◆ Work to be completed:
Your reply should be the records below, duplicated exactly, with any picture removed.

◆ Data for review:
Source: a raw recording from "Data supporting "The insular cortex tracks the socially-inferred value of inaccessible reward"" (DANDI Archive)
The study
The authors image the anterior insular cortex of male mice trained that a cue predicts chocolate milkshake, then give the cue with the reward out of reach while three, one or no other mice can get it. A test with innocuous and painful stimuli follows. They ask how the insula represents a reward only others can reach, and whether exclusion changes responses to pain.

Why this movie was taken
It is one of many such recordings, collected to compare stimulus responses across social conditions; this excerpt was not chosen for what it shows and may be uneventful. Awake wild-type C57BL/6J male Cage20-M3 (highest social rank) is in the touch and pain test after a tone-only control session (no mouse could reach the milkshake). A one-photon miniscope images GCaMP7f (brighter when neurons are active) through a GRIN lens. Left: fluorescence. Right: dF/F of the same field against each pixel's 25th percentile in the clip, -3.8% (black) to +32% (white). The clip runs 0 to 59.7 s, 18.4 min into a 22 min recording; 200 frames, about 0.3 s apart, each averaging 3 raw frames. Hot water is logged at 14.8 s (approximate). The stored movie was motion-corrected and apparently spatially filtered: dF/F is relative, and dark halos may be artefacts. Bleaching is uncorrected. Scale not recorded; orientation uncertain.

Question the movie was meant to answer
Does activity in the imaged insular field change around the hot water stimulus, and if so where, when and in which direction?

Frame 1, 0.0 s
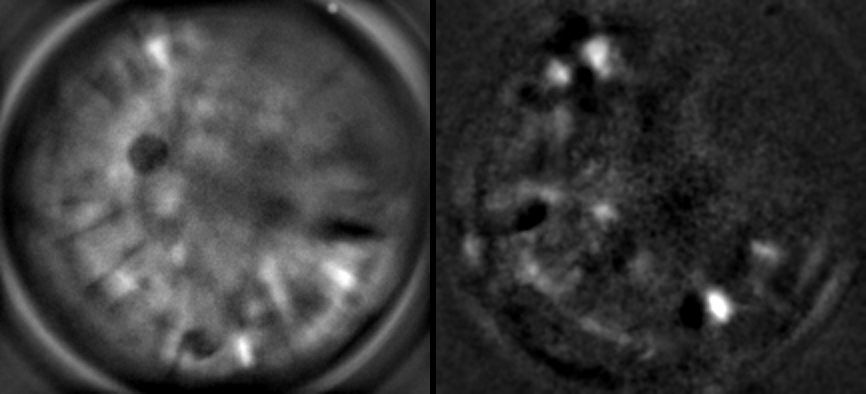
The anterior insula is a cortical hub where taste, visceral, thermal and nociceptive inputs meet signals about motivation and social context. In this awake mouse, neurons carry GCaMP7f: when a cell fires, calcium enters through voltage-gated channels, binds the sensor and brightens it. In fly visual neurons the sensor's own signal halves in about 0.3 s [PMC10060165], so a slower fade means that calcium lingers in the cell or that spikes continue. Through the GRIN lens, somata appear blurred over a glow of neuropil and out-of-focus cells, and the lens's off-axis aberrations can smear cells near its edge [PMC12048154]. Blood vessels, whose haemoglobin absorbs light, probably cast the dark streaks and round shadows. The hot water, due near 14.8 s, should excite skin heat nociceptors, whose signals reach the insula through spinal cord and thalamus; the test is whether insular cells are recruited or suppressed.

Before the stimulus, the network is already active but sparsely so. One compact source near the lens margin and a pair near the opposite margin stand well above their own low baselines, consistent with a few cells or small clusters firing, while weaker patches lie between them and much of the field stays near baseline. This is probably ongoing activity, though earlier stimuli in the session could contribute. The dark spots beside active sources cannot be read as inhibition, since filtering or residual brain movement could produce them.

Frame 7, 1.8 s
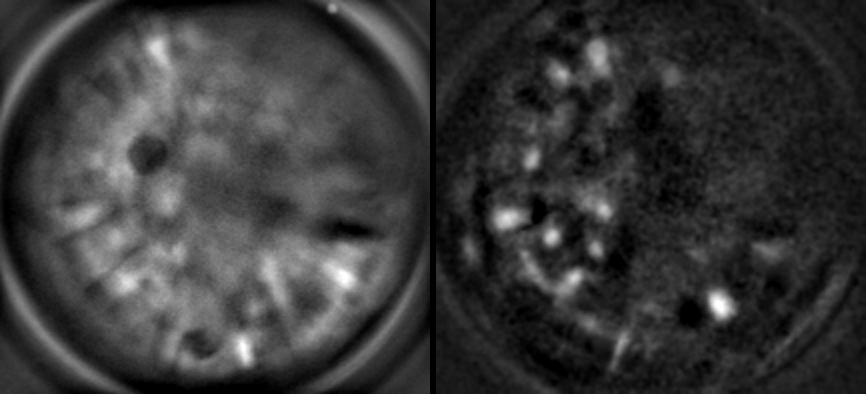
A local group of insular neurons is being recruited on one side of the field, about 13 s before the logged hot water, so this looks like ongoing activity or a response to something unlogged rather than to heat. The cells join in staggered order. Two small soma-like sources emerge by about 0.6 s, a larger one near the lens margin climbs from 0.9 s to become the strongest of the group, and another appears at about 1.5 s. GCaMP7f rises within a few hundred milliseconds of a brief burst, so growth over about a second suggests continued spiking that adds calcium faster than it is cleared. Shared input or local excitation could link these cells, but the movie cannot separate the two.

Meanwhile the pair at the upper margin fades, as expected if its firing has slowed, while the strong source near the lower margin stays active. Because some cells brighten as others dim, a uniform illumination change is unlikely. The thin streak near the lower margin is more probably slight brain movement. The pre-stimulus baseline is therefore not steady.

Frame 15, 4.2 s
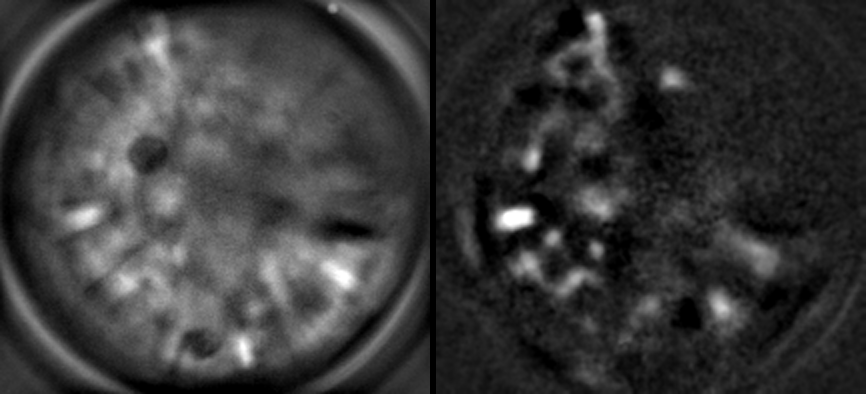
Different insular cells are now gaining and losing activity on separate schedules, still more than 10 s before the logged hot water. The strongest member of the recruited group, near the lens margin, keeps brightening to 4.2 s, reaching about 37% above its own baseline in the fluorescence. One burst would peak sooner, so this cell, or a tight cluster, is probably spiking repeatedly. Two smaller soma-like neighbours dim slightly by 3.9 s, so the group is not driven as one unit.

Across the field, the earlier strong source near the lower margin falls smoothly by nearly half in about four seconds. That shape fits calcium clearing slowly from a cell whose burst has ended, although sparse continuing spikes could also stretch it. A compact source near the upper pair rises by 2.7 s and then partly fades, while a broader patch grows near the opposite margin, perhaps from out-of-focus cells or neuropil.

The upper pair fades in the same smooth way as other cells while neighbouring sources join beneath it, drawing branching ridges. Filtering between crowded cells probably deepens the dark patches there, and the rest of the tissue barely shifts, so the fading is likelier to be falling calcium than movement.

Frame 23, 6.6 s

◆ Answer:
Source: a raw recording from "Data supporting "The insular cortex tracks the socially-inferred value of inaccessible reward"" (DANDI Archive)
The study
The authors image the anterior insular cortex of male mice trained that a cue predicts chocolate milkshake, then give the cue with the reward out of reach while three, one or no other mice can get it. A test with innocuous and painful stimuli follows. They ask how the insula represents a reward only others can reach, and whether exclusion changes responses to pain.

Why this movie was taken
It is one of many such recordings, collected to compare stimulus responses across social conditions; this excerpt was not chosen for what it shows and may be uneventful. Awake wild-type C57BL/6J male Cage20-M3 (highest social rank) is in the touch and pain test after a tone-only control session (no mouse could reach the milkshake). A one-photon miniscope images GCaMP7f (brighter when neurons are active) through a GRIN lens. Left: fluorescence. Right: dF/F of the same field against each pixel's 25th percentile in the clip, -3.8% (black) to +32% (white). The clip runs 0 to 59.7 s, 18.4 min into a 22 min recording; 200 frames, about 0.3 s apart, each averaging 3 raw frames. Hot water is logged at 14.8 s (approximate). The stored movie was motion-corrected and apparently spatially filtered: dF/F is relative, and dark halos may be artefacts. Bleaching is uncorrected. Scale not recorded; orientation uncertain.

Question the movie was meant to answer
Does activity in the imaged insular field change around the hot water stimulus, and if so where, when and in which direction?

Frame 1, 0.0 s
The anterior insula is a cortical hub where taste, visceral, thermal and nociceptive inputs meet signals about motivation and social context. In this awake mouse, neurons carry GCaMP7f: when a cell fires, calcium enters through voltage-gated channels, binds the sensor and brightens it. In fly visual neurons the sensor's own signal halves in about 0.3 s [PMC10060165], so a slower fade means that calcium lingers in the cell or that spikes continue. Through the GRIN lens, somata appear blurred over a glow of neuropil and out-of-focus cells, and the lens's off-axis aberrations can smear cells near its edge [PMC12048154]. Blood vessels, whose haemoglobin absorbs light, probably cast the dark streaks and round shadows. The hot water, due near 14.8 s, should excite skin heat nociceptors, whose signals reach the insula through spinal cord and thalamus; the test is whether insular cells are recruited or suppressed.

Before the stimulus, the network is already active but sparsely so. One compact source near the lens margin and a pair near the opposite margin stand well above their own low baselines, consistent with a few cells or small clusters firing, while weaker patches lie between them and much of the field stays near baseline. This is probably ongoing activity, though earlier stimuli in the session could contribute. The dark spots beside active sources cannot be read as inhibition, since filtering or residual brain movement could produce them.

Frame 7, 1.8 s
A local group of insular neurons is being recruited on one side of the field, about 13 s before the logged hot water, so this looks like ongoing activity or a response to something unlogged rather than to heat. The cells join in staggered order. Two small soma-like sources emerge by about 0.6 s, a larger one near the lens margin climbs from 0.9 s to become the strongest of the group, and another appears at about 1.5 s. GCaMP7f rises within a few hundred milliseconds of a brief burst, so growth over about a second suggests continued spiking that adds calcium faster than it is cleared. Shared input or local excitation could link these cells, but the movie cannot separate the two.

Meanwhile the pair at the upper margin fades, as expected if its firing has slowed, while the strong source near the lower margin stays active. Because some cells brighten as others dim, a uniform illumination change is unlikely. The thin streak near the lower margin is more probably slight brain movement. The pre-stimulus baseline is therefore not steady.

Frame 15, 4.2 s
Different insular cells are now gaining and losing activity on separate schedules, still more than 10 s before the logged hot water. The strongest member of the recruited group, near the lens margin, keeps brightening to 4.2 s, reaching about 37% above its own baseline in the fluorescence. One burst would peak sooner, so this cell, or a tight cluster, is probably spiking repeatedly. Two smaller soma-like neighbours dim slightly by 3.9 s, so the group is not driven as one unit.

Across the field, the earlier strong source near the lower margin falls smoothly by nearly half in about four seconds. That shape fits calcium clearing slowly from a cell whose burst has ended, although sparse continuing spikes could also stretch it. A compact source near the upper pair rises by 2.7 s and then partly fades, while a broader patch grows near the opposite margin, perhaps from out-of-focus cells or neuropil.

The upper pair fades in the same smooth way as other cells while neighbouring sources join beneath it, drawing branching ridges. Filtering between crowded cells probably deepens the dark patches there, and the rest of the tissue barely shifts, so the fading is likelier to be falling calcium than movement.

Frame 23, 6.6 s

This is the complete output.